FRB(米国連邦準備制度理事会)の動向を中心に米国経済をウォッチし続けるみずほ総合研究所の小野亮主席エコノミスト。今後の経済動向には大きく二つの道筋が考えられるという。
みずほ総合研究所主席エコノミスト 小野 亮
大統領選挙の結果が出た翌日以降、世界的な株式の上昇相場になったが、カギとなったのはトランプ氏の勝利宣言だ。物腰が穏やかで融和的な内容だったため安心感が広がった。これで市場が、トランプ氏の政策のいいところを見ようという流れになった。
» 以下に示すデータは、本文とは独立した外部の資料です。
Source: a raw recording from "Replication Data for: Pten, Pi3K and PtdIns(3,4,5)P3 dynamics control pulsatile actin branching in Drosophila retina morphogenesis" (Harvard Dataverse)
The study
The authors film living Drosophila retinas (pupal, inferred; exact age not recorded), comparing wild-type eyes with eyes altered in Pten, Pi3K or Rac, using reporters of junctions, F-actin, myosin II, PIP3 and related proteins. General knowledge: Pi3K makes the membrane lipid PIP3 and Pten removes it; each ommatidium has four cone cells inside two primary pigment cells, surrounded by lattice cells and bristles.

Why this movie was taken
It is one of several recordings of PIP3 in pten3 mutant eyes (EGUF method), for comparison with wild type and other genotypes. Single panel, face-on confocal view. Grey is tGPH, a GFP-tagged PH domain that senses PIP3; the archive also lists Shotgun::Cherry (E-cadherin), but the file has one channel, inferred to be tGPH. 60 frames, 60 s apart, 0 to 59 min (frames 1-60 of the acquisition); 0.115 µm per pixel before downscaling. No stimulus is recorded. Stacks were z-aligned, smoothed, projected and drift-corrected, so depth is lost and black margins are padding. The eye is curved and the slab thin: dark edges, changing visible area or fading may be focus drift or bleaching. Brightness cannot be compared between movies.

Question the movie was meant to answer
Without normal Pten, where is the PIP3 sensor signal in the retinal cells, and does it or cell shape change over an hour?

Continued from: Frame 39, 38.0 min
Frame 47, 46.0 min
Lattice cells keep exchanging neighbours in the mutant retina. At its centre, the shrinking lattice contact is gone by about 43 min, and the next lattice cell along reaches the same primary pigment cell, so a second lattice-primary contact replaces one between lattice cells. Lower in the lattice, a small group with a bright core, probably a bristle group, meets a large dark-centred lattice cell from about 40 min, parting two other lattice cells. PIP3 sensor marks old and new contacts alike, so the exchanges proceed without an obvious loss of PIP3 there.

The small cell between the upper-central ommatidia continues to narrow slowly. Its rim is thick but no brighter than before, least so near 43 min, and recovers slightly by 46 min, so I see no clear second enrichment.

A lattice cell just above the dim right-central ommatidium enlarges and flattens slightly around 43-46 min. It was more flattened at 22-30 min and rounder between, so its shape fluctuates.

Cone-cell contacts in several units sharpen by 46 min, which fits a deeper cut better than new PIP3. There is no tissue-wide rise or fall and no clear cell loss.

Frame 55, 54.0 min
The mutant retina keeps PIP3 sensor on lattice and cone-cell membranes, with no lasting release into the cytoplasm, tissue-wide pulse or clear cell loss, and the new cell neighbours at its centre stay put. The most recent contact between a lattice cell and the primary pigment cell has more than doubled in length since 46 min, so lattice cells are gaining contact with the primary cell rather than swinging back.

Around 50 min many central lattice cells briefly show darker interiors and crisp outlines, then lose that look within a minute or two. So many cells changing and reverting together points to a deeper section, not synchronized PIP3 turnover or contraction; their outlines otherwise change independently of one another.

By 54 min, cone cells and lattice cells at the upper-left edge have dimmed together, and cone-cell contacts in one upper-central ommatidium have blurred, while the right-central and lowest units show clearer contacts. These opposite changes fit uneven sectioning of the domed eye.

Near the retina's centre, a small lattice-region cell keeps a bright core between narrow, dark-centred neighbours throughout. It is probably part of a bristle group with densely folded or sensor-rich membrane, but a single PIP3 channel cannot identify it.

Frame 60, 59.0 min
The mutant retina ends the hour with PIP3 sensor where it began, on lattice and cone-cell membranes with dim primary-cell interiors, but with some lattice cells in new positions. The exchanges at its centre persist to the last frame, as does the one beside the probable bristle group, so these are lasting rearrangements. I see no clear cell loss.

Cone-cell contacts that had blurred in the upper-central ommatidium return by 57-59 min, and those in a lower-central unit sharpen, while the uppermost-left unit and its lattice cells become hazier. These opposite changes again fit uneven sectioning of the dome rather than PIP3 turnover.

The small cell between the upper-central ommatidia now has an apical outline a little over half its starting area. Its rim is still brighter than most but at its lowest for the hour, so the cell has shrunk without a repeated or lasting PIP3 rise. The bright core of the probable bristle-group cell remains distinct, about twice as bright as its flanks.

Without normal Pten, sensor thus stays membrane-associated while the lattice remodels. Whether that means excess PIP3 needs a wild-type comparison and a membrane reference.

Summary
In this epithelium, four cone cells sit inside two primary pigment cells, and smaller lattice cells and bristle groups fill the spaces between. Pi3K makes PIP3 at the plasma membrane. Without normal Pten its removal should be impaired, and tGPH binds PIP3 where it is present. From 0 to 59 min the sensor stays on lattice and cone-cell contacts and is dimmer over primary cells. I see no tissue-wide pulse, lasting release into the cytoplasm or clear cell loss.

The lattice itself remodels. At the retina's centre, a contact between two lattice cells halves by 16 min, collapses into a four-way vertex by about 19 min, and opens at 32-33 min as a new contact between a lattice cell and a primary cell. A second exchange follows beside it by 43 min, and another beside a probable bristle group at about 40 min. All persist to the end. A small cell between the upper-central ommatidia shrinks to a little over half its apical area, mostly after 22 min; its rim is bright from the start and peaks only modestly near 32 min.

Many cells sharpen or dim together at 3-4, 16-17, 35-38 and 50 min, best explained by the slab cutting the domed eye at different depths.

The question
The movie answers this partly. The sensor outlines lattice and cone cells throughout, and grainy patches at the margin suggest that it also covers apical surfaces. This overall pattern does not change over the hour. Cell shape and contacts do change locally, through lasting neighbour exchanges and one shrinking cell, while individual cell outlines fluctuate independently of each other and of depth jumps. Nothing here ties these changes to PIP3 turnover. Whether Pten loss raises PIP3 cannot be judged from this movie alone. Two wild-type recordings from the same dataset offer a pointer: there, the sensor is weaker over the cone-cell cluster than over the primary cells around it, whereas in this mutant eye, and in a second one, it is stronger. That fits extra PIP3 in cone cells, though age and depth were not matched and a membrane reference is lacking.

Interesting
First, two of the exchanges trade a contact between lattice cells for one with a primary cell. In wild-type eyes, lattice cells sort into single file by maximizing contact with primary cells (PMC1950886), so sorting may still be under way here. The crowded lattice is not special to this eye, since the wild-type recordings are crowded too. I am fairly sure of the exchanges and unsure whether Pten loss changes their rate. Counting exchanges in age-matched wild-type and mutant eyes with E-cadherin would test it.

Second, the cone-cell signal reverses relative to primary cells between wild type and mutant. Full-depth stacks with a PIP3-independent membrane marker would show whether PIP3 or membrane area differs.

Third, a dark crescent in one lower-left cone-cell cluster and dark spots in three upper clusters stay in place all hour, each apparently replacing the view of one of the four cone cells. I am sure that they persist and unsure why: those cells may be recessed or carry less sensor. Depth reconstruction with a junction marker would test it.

具体的には大型減税、国防費とインフラ投資の増大で景気が押し上げられるという期待感がある。楽観主義に立つと、来年の議会は共和党の過半数支配でスムーズに進み、夏には2018年度予算が決まる。来年10〜12月には国防費がドンと増え、18年1月以降は減税も始まる。減税はブッシュ(子)政権時代のように遡及措置によって、来年夏から小切手で還付することもありうる。
減税と歳出規模だけで米国のGDP(国内総生産)を瞬間風速で約2%押し上げる。19年度も1%程度押し上げそうだ。
賃金上昇やドル高が進むが2年後にはガス欠状態に
オバマ政権から完全雇用という遺産を受け継いでいることも無視できない。これで景気対策が打たれれば雇用が一段と引き締まって賃金は上がり、トランプ氏の支持層である「忘れられた人たち」の所得も増えるだろう。
とすれば、あえて貿易の保護主義政策を打つ必要はないかもしれないと楽観論者は見ている。賃金上昇によるインフレを減殺するドル高をトランプ氏が容認すれば、長期金利は上がり、ドル高が進むだろう。1980年代のレーガノミクスを想起させる。